Extracted records
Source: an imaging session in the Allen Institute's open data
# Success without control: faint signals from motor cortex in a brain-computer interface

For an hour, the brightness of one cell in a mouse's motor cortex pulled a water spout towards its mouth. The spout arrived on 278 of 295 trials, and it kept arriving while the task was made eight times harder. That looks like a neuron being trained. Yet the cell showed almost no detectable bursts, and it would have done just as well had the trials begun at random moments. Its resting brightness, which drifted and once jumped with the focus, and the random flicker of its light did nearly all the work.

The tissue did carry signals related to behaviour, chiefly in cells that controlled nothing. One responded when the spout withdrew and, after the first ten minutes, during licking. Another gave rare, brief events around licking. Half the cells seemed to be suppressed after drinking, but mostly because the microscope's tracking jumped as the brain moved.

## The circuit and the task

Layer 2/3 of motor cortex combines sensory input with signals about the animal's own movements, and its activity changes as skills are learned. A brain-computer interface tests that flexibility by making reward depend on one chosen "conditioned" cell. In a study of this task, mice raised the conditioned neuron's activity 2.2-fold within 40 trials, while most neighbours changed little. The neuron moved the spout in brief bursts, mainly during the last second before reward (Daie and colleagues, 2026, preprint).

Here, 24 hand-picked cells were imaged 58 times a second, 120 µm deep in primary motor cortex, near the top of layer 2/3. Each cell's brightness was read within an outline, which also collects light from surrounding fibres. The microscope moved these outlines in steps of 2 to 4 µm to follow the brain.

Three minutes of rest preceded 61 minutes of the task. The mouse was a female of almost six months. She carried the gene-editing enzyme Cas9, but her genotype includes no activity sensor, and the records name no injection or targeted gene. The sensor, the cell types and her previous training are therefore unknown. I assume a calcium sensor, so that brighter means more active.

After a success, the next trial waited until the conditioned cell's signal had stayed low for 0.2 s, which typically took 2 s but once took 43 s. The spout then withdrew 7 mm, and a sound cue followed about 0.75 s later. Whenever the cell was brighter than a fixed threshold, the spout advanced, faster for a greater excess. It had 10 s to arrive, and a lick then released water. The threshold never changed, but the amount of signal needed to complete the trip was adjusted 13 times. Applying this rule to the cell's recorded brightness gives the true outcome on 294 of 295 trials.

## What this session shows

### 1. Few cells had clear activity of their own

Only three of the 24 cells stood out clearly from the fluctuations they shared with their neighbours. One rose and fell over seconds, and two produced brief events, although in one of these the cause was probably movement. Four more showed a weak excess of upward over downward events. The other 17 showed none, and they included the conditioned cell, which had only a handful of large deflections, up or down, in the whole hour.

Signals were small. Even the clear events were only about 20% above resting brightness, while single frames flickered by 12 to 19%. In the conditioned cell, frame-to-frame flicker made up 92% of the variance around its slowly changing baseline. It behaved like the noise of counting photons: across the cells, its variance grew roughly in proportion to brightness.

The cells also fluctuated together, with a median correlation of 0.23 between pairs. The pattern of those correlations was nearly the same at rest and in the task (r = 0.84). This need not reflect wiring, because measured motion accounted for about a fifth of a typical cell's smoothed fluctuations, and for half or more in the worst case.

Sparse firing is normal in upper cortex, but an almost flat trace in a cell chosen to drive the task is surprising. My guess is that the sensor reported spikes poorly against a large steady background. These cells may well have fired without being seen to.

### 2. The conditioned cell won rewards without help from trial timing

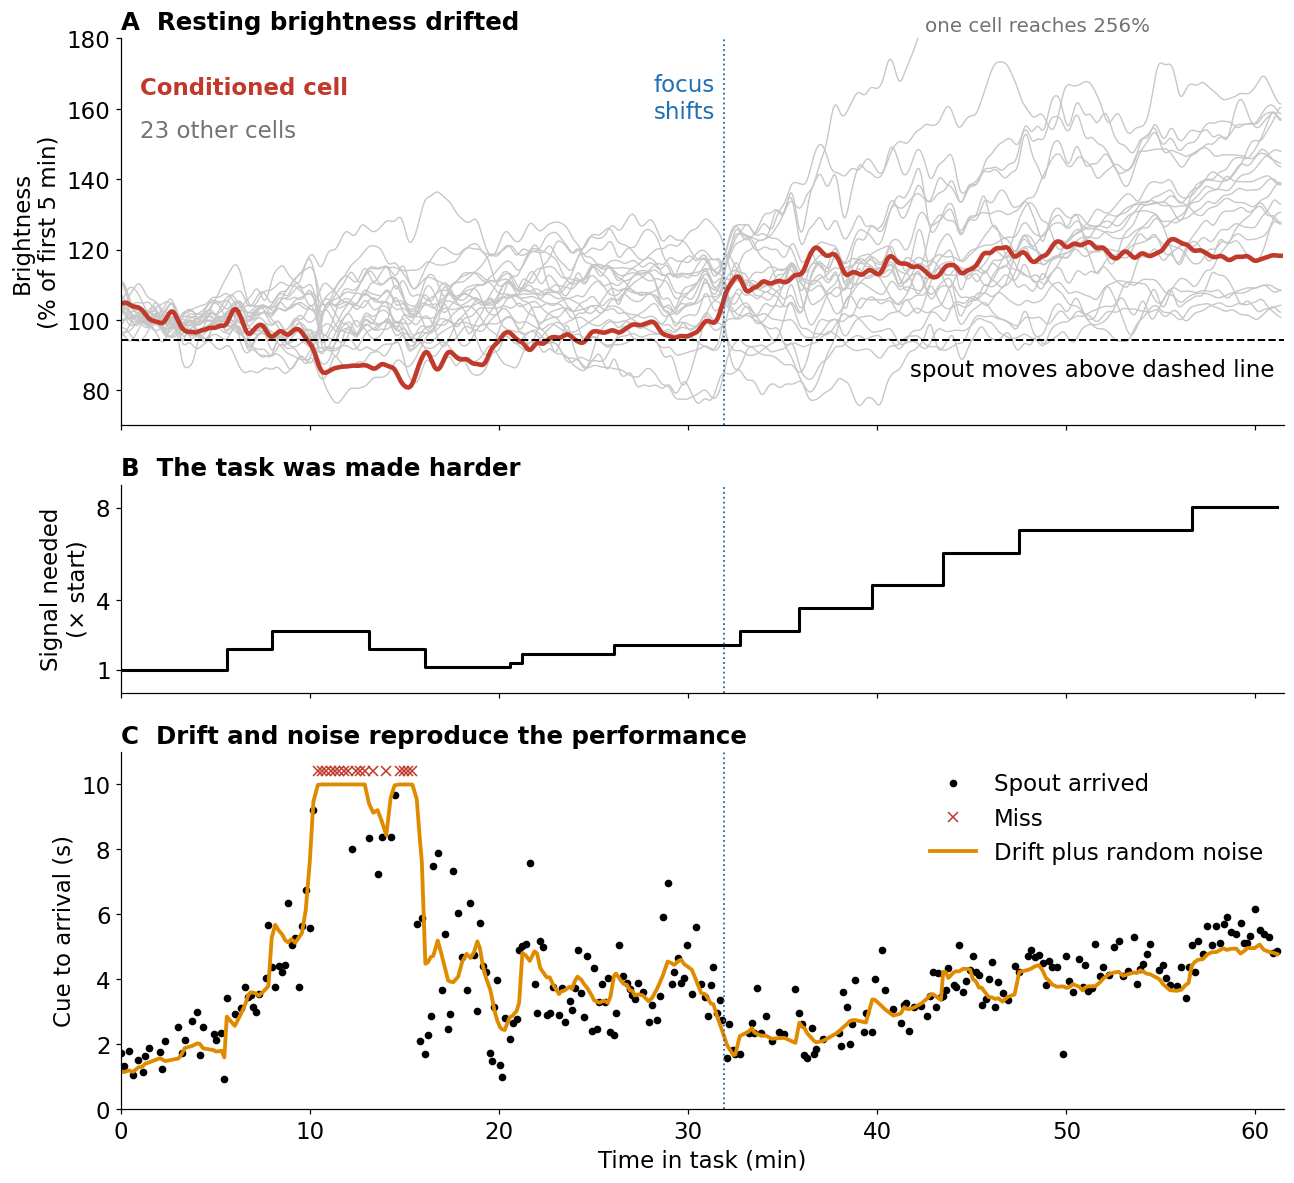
The threshold lay close to the conditioned cell's resting brightness. During the rest period, 43% of frames already exceeded it. At the starting difficulty, every tested 10 s stretch of that rest period would have delivered the spout, in a median of 2.6 s. The first real trials were somewhat quicker, at 1.8 s, because the cell was 9% brighter by then. Other cells changed by −20 to +18% across the same break, so this is weak evidence of effort.

A cell under the animal's control should do better after the cue than at other times. This one did not. With the cues displaced at random by 5 to 30 s, its brightness would have yielded 279 successes (95% range 276 to 283). The mean trial would have lasted 4.08 s, against 4.10 s for the same calculation with the true cues. The result is the same if the displaced trials must wait for a dim moment, as real ones did.

Indeed, no fast activity is needed to explain the performance. An artificial cell with the same minute-by-minute baseline and purely random flicker succeeds on 276 trials. Its trial durations follow the real ones with a correlation of 0.88, and it fails during the same stretch of the session (panel C). A change in firing sustained over minutes would, however, look the same as a drifting baseline.

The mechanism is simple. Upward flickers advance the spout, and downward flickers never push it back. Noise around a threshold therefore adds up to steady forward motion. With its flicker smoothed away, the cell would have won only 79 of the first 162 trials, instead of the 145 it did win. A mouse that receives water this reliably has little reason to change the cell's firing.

_TASK PROMPT_. Starting at the line above that holds "### 1. Few cells" and ending at the line that holds "Signals were small.", transcribe each line exactly and include no other lines.

_COMPLETED EXERCISE_.
### 1. Few cells had clear activity of their own

Only three of the 24 cells stood out clearly from the fluctuations they shared with their neighbours. One rose and fell over seconds, and two produced brief events, although in one of these the cause was probably movement. Four more showed a weak excess of upward over downward events. The other 17 showed none, and they included the conditioned cell, which had only a handful of large deflections, up or down, in the whole hour.

Signals were small. Even the clear events were only about 20% above resting brightness, while single frames flickered by 12 to 19%. In the conditioned cell, frame-to-frame flicker made up 92% of the variance around its slowly changing baseline. It behaved like the noise of counting photons: across the cells, its variance grew roughly in proportion to brightness.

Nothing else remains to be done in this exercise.